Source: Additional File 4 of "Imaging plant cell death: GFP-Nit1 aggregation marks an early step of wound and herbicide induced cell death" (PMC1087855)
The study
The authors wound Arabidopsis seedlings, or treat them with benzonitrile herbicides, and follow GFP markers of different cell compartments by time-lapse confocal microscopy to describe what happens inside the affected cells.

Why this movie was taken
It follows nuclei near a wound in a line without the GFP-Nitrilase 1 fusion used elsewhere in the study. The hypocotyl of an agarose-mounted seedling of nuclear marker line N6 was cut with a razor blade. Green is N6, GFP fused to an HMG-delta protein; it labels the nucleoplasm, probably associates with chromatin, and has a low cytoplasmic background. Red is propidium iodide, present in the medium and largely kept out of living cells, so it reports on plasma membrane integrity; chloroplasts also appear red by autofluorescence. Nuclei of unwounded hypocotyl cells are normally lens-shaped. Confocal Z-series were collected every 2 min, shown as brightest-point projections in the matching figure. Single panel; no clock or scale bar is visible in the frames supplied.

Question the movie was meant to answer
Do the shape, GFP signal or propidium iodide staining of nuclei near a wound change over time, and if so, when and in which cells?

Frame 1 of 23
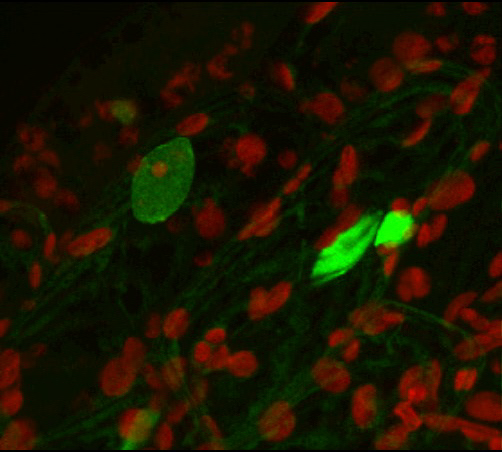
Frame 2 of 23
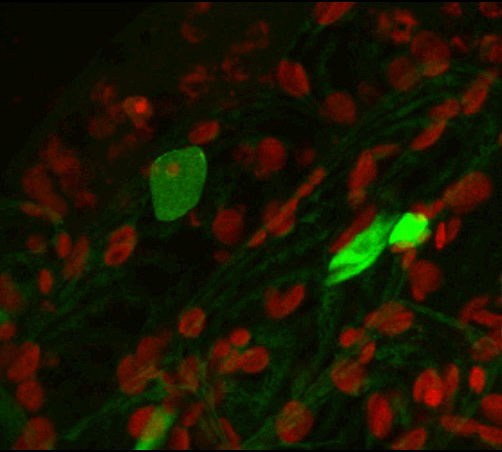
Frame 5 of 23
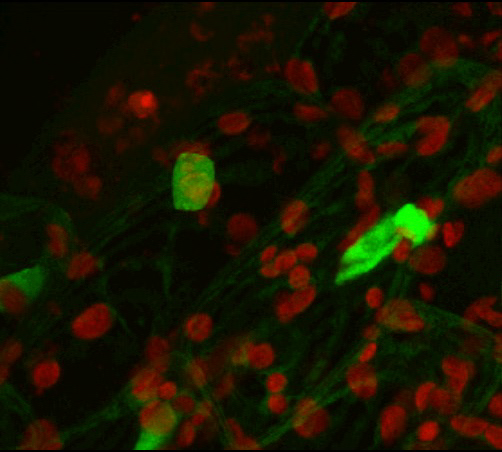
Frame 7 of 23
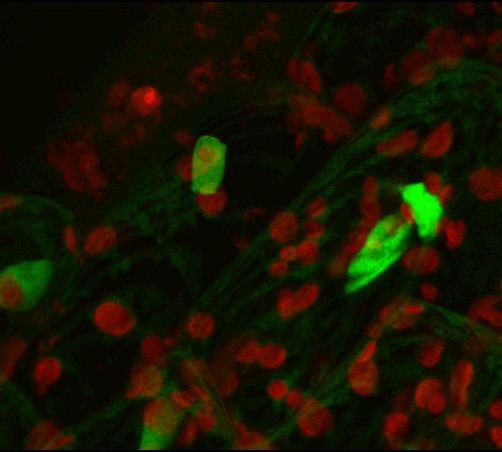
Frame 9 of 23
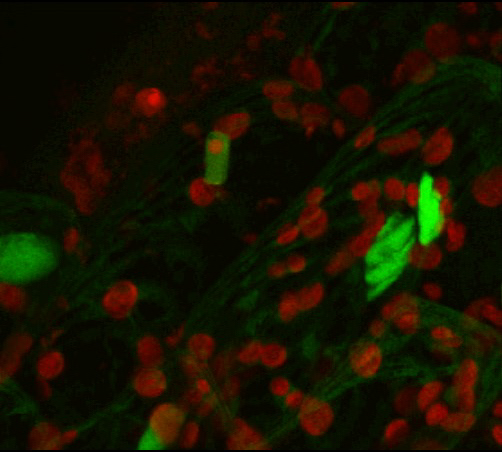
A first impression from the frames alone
Nucleus contracts strongly and squares off before losing GFP or staining strongly. Seen: a broad oval shrinks to a narrow, nearly rectangular body with less than a third of its first projected area. Its GFP first brightens, then its outline stays nearly fixed through death. Inference: early brightening with shrinkage fits real volume loss and packing of the reporter. The flat ends suggest confinement by strands or by a taut envelope. Lasting contraction occurs only in the nucleus that later dies, so it may predict commitment to death, unlike the reversible reshaping of survivors.

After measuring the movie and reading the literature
Dying nucleus shrinks, squares off, then leaks
In one plant cell next to a cut, the nucleus shrinks within about 16 minutes from a broad oval to a narrow flat-ended bar, grows brighter at first, then loses its label and only much later lets in a dye that marks death; the paper already describes this contraction in the same cell and shows, in other cells, a possible cause of the square shape.

Three tests this claim needs cannot be run on these files: an envelope marker in this cell, true volume, and a sample of dying cells. Everything below about the main movie rests on 1 of 1 dying nucleus, against 2 survivors in full view.

Seen: the nucleus beside the cut shrinks in projection from 4087 to 1107 px over frames 1-9, to 27%. It becomes flat-ended, filling 0.73 and then about 0.83 of its bounding rectangle. Mean GFP rises from 73 to 114 without saturation, then falls to 50 by frame 10. Red rises sharply only at frames 19-20, some 20 min later. The nucleolus, as I take the red spot to be, changes little in size, so this is no change of scale. The square is modest and not lasting: fill returns to 0.79-0.81 after frame 9, and area rebounds 16% as the nucleus tilts.

The timing needs correcting. Over frames 1-5 both axes shrink and summed GFP drops 8%, fitting a retained, concentrated reporter. Over frames 5-9 length is held near 60 px, width falls from 42 to 25 px, and summed GFP falls to about a third. Loss overlaps narrowing. Rotation cannot explain the first phase but may add to the second.

The cause of the square shape is inferred. In the paper's Figure 4 one ER-marked nucleus becomes a wedge between two lobes of a separating envelope, and in S5 one nucleus has a flat face against a lobe. Against this, dark flanks here are mainly on one side and gone by frame 10, squaring is complete by frame 3, and the lobed nucleus of Figure 3B stays oval. I put envelope lobes at about 60%. Strands have no support but are not tested.

Contraction as a predictor of death is not established. One survivor loses up to 23% of area, partly by dimming; the other shows no trend. In the herbicide movie aspect ratio holds within 0.1 in 14 of 16 nuclei as GFP fades, though they lose about 18-50% of area, partly from saturation, and I did not follow each to dye entry.

Figure 3A shows this same nucleus and its legend gives contraction, GFP loss and late dye entry; the text explains contraction by envelope separation. The nearest paper is thus the source itself. What remains is measurement: early brightening and a two-phase axis change in one cell. The swelling in the legend is not visible in the movie. Related papers opened concern other triggers or organisms. Interest is low.

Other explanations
1. Rotation of a flat nucleus to edge-on. Seen: in f1-5 both axes fall while brightness rises, which rotation alone does not predict (10%). In f5-8 length is fixed and mean brightness flat (113, 114, 108, 107) with area down 37%; rotation or shrinkage with leak both fit (about 30% for a contribution). The 16% area rebound with the tilt at f10 speaks for some reorientation. Untested: needs Z-stacks.
2. Zoom, focus or stage artefact: rejected by nucleolus and neighbour sizes.
3. Bleaching as the cause of GFP loss: minor; mean halves in f8-10 while the two survivors change little over f8-11. GFP destruction or pH quenching remain possible beside leak, as the paper itself says.
4. Strands or actin holding the ends: about 10%; no strand consistently ends at the flat faces, but N6 does not label actin, so this is untested.
5. Contraction as a general predictor of death: not supported. In S6, aspect ratio changes by 0.1 or less in 14 of 16 nuclei over the readable track. Against my contrast: these nuclei do lose roughly 18-50% of area before GFP fades, partly from opening saturation, and I did not follow each one to PI staining. The paper states that shape stayed constant.

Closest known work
Nearest: PMC1087855 (opened), the source. Same cell, same contraction, GFP loss and late PI; a wedge-shaped contracting nucleus in Fig 4. What is left as new is only measurement: early brightening with nearly kept summed signal, and a change from two-axis to one-axis shrinkage, in one nucleus.
PMC10980337 (opened in passages): commentary on developmental death in Arabidopsis lateral root cap; envelope and ER leak before PI entry. Same order, different trigger; no squaring in the passages read.
PMC10264389 (opened in passages): mammalian ER stress, outer nuclear membrane swells off the inner. Same kind of separation, different organism and reversible.
PMC8117276 (opened in passages): tobacco BY-2 heat death, protoplast shrinkage goes with membrane permeabilisation; differs, as here the nucleus shrinks long before dye entry.
PMC3266644 (not opened, abstract seen): root-hair death assay.

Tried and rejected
Zoom or scale artefact and saturation in this nucleus: rejected. Looking for lobes as dark flanks in N6: not separable from vacuole, mainly one-sided and gone by f10, so it counts mildly against. Nucleolus fits at f4-5 and f15-20 are unreliable (chloroplast overlap or PI), f6-7 were skipped. The small yellow-green body nearer the wound in frame 1 may be another dying nucleus, but my window missed its centre, so it is not counted. S5 core size was judged by eye, not measured. S6 opening frames are saturated.

:: Exercise prompt ::
Lines from the one above containing "The authors wound" down to the one containing "Frame 9 of 23" should be transcribed exactly, with both ends kept and no pictures.

:: Answer to this exercise ::
The authors wound Arabidopsis seedlings, or treat them with benzonitrile herbicides, and follow GFP markers of different cell compartments by time-lapse confocal microscopy to describe what happens inside the affected cells.

Why this movie was taken
It follows nuclei near a wound in a line without the GFP-Nitrilase 1 fusion used elsewhere in the study. The hypocotyl of an agarose-mounted seedling of nuclear marker line N6 was cut with a razor blade. Green is N6, GFP fused to an HMG-delta protein; it labels the nucleoplasm, probably associates with chromatin, and has a low cytoplasmic background. Red is propidium iodide, present in the medium and largely kept out of living cells, so it reports on plasma membrane integrity; chloroplasts also appear red by autofluorescence. Nuclei of unwounded hypocotyl cells are normally lens-shaped. Confocal Z-series were collected every 2 min, shown as brightest-point projections in the matching figure. Single panel; no clock or scale bar is visible in the frames supplied.

Question the movie was meant to answer
Do the shape, GFP signal or propidium iodide staining of nuclei near a wound change over time, and if so, when and in which cells?

Frame 1 of 23
Frame 2 of 23
Frame 5 of 23
Frame 7 of 23
Frame 9 of 23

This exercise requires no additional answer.